Why does this struct padding trick work?

Consider this simple program

#include <iostream>

struct A
{
    int   x1234;
    short x56;
    char  x7;
};

struct B : A
{
    char x8;
};

int main()
{
    std::cout << sizeof(A) << ' ' << sizeof(B) << '\n';
    return 0;
}

This prints 8 12. Even though B could be packed into 8 bytes without breaking alignment requirements, instead it takes up a greedy 12 bytes.

It would be nice to have sizeof(B) == 8, but the answer to Is the size of a struct required to be an exact multiple of the alignment of that struct? suggests that there isn't a way.

I was therefore surprised when the following

struct MakePackable
{
};

struct A : MakePackable
{
    int   x1234;
    short x56;
    char  x7;
};

struct B : A
{
    char x8;
};

printed 8 8.

What is going on here? I suspect that standard-layout-types have something to do with it. If so, then what is the rationale for it causing the above behaviour, when the only purpose of that feature is to ensure binary-compatibility with C?


EDIT: As others have pointed out this is ABI or compiler specific, so I ought to add that this behaviour was observed on x86_64-unknown-linux-gnu with the following compilers:

  • clang 3.6
  • gcc 5.1

I have also noticed something strange from clang's struct dumper. If we ask for the data size without tail padding ("dsize"),

          A   B
first     8   9
second    7   8

then in the first example we get dsize(A) == 8. Why is this not 7?


This is a data point although not a complete answer.

Say we have (as a complete translation unit, not a snippet):

struct X {};

struct A
{
    int   x1234;
    short x56;
    char  x7;
}

void func(A &dst, A const &src) 
{
    dst = src;
}

With g++, this function is compiled to:

movq    (%rdx), %rax
movq    %rax, (%rcx)

However if struct A : X is used instead, then this function is:

movl    (%rdx), %eax
movl    %eax, (%rcx)
movzwl  4(%rdx), %eax
movw    %ax, 4(%rcx)
movzbl  6(%rdx), %eax
movb    %al, 6(%rcx)

These two cases actually correspond to the sizes being 8 12 and 8 8 respectively in OP's example.

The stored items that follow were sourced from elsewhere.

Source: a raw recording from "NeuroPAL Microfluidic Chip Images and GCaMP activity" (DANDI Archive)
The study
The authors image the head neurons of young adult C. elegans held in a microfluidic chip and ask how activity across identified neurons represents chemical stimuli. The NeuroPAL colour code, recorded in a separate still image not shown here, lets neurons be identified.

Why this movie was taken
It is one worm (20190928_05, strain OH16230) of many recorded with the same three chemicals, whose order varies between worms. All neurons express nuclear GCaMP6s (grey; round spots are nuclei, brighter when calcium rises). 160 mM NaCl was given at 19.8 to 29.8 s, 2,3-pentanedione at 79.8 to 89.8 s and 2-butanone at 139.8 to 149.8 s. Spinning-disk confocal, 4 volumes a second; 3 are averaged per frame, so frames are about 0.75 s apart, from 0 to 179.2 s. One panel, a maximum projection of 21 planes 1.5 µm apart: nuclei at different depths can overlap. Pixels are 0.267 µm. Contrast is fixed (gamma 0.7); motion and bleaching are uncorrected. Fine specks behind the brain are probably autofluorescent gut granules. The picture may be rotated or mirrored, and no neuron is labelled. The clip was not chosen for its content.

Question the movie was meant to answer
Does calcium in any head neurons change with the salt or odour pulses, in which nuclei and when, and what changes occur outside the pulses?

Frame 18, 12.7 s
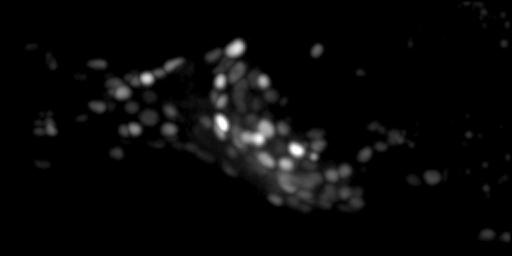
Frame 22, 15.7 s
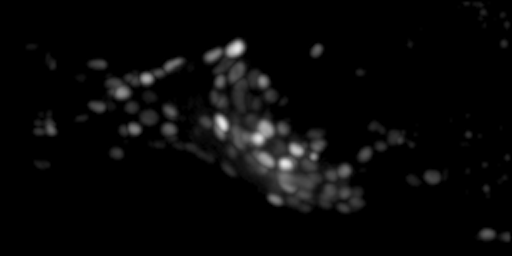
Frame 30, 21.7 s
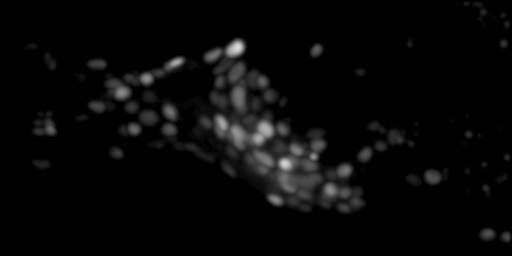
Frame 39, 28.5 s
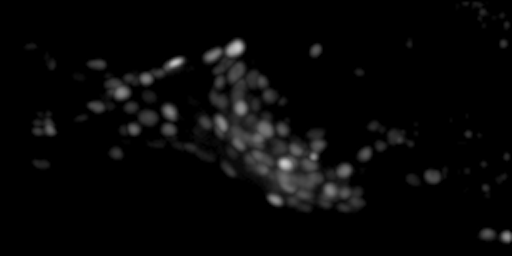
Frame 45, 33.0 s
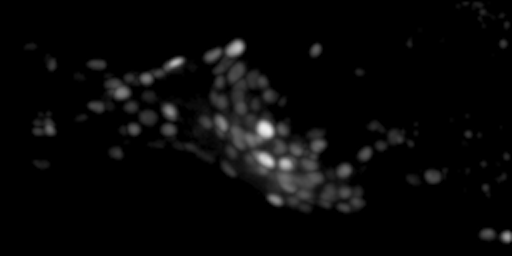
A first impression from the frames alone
Two neurons that fire together during group-B activity appear to alternate during group-A activity. The contact sheets show joint rises near 12.7 s (at the switch), 66-69 s and 104-108 s. Late in the movie, with group A on, they take turns: the second is bright at 156-158 s, the first at 163.5 s, the second is up again near 167-174 s, and the first at 178.5 s while the second is low. If real, their relation changes sign with network state, as a gated cross-inhibition or a head-bending antagonist pair could do. The second also rose alone late in pentanedione (85-90 s), so the rule is not strict. That head-bending neurons such as SMDD/SMDV can alternate is established; assigning that here is a guess.

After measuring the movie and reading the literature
Two worm neurons fire together in one state
In one worm, two neighbouring head neurons fired together in 3 of 3 bursts of the first neuron at or after the end of one brain-wide activity state, but in only 1 of 5 during that state, which is too few events to show that they take turns.

What fails comes first. The claim that two neurons take turns during group A is not statistically supported (p=0.08-0.38; overlap equals independence), and the pair was found again in none of five other movies. What remains is a loss of co-firing in one worm.

The brain moves between two slow, opposed patterns. Group A is on until 10.5 s, off for nearly two minutes, and on again from 128 s. Two small nuclei beside the nerve ring, N1 and N2, show faster bursts. N2 was up in 3 of 3 N1 bursts at or after group-A offset, but in 1 of 5 during group A. That exception is at group-A onset. N2 also fires alone late in pentanedione.

The correlation falls from +0.52 to -0.23, a change with p=0.02 that survives other windows and detrending. By event count it is weaker, p=0.07-0.14. Shifting N2's region 2-3 px gives p=0.07-0.11, and removing its touching neighbour halves the off-state correlation to 0.28. The pair was chosen after viewing, without correction for 253 pairs.

Could the imaging have made it? Projection overlap matters most: N2 touches a neighbour that goes with N1, which can inflate their positive correlation and, in group A, would hide rather than create separation. Difference images show N2's own spot brightening in the main joint events, so overlap alone does not explain them. A nucleus hidden at another depth cannot be excluded without planes. Averaging to 0.75 s is short beside bursts lasting several seconds, but hides fine timing. Excerpting matters: about 62 s of group A, cut at both ends, leaves few events and truncates the last N1 burst.

The first reader suggested cross-inhibition or an SMDD/SMDV-like antagonist pair. The nearest paper opened, PMC7014571, argues against that: such neurons alternate in the forward state and are mutually exclusive at every AVA fall, whereas this pair fires together at the group-A fall. A simpler account is shared input in one state and separate partners in the other: in group A, N2 goes with a nucleus at (230,152) while N1 opposes it. That account, the identities, and group A as reversal are untested inference. A second worm in which matching N1 and N3 rise at group-A offsets helps only with N1's role.

State-dependent switching of head motor neurons is known, so this is at most a new unlabelled case. The deciding test is NeuroPAL identification and per-plane correlation by state across many worms. The source paper could not be opened.

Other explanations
1. Chance separation of two loosely coupled neurons in a short group-A window. FOR: Fisher p=0.07-0.14; group-A overlap equals independence; both rise at about 130 s; the pair was picked after viewing. AGAINST: correlation difference p=0.02 or less across windows; the opening group-A stretch also separates them. Probability 0.33.

2. State-gated cross-inhibition, or an SMDD/SMDV head-bending pair (first reader). FOR: N1 rises as N2 falls at 162-165 s and the reverse follows. AGAINST: alternation not significant; PMC7014571 reports SMDD and SMDV rises mutually exclusive at 100% of AVA falls and antagonism in the forward state, whereas this pair fires together at the group-A fall. If group A were the forward state, off-state co-firing would still be unexplained. Needs ablation, not possible here. Probability 0.12.

3. Odour after-effect: late separation starts about 4 s after butanone ends; N2 also rises late in pentanedione. AGAINST: they also separate at 0-7 s, before any pulse. Probability 0.05.

4. Imaging artefact. See the report for projection, averaging and excerpting. Probability 0.05.

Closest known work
Nearest: PMC7014571 (opened, passages), Nested Neuronal Dynamics, 2020.
SAME: fast head motor neuron activity nested in slow forward/reverse states in immobilised worms; SMD activity and function switch with state; SMD peaks at reversal ends.
DIFFERS: its SMDD/SMDV pair alternates in the forward state and is mutually exclusive at AVA falls; here the pair co-fires at the group-A fall and in the off state.
LEFT AS NEW: one unlabelled pair in one worm whose co-firing is lost during group A.

PMC13661047 (opened, passages), eLife 2026. SAME: NeuroPAL-GCaMP6s in a chip, slow AVA/RME and faster anticorrelated SMDD/SMDV. DIFFERS: the passages read show no change of pair sign with state.

PMC12768384 (opened, passages): premotor model; no such pair in the passages read.

PMC6010301 (abstract only): SMDD proprioception in head steering.

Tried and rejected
- Bleed-through or one nucleus moving: not supported by difference images.
- Significant alternation: not found. Lagged correlation swings rest on about two N1 events.
- Base rate in this movie: 11 of 253 active pairs met r>0.6 off and r<-0.3 on; the other ten involve one slow group-A nucleus at (258,139). After detrending, N1-N2 is the only one. With group-A activity regressed out, N1-N2 is +0.58 and -0.23 and misses that screen's cut; its ten hits all involve overlapping group-A nuclei.
- ROI shift and neighbour removal: both weaken the result.
- Replication by position: N1 matched in other3 only, N2 in none.
- Not possible here: NeuroPAL identity, per-plane traces, more worms with a matched pair, ablation.

The reason for this is fairly clear: A might be used as a base for some class B, and then the call func(b, a); must be careful not to disturb other members of b that might reside in the padding area (b.x8 in OP's example);

I cannot see any particular property of A : X in the C++ standard which would make g++ decide that the padding is re-usable in struct A : X, but not in struct A. Both A and A : Xare trivially copyable, standard layout and POD.

I guess it must just be an optimization decision based on typical usage. The version without re-use will be faster to copy. Maybe a g++ ABI designer could comment?

Interestingly, this example shows that being trivially copyable does not imply that memcpy(&b, &a, sizeof b) is equivalent to b = a !


I'm not a real language lawyer of C++, however what I've found so far is:

Referencing the answers in this question, a struct only remains a standard layout POD while there is only 1 class with non-static members among itself and its parent classes. So under that idea A has a guaranteed layout in both cases, but B does not in either case.

Supporting this is the fact that std::is_pod is true for A and false for B in both.

  • First case: http://ideone.com/jyPb5J
  • Second case: http://ideone.com/bYcLXa

So if I'm understanding this correctly myself, the compiler is allowed some room to do what it wants with the layout of B in both cases. And apparently in the second case it feels like making use of what would otherwise have been the padding byte of A.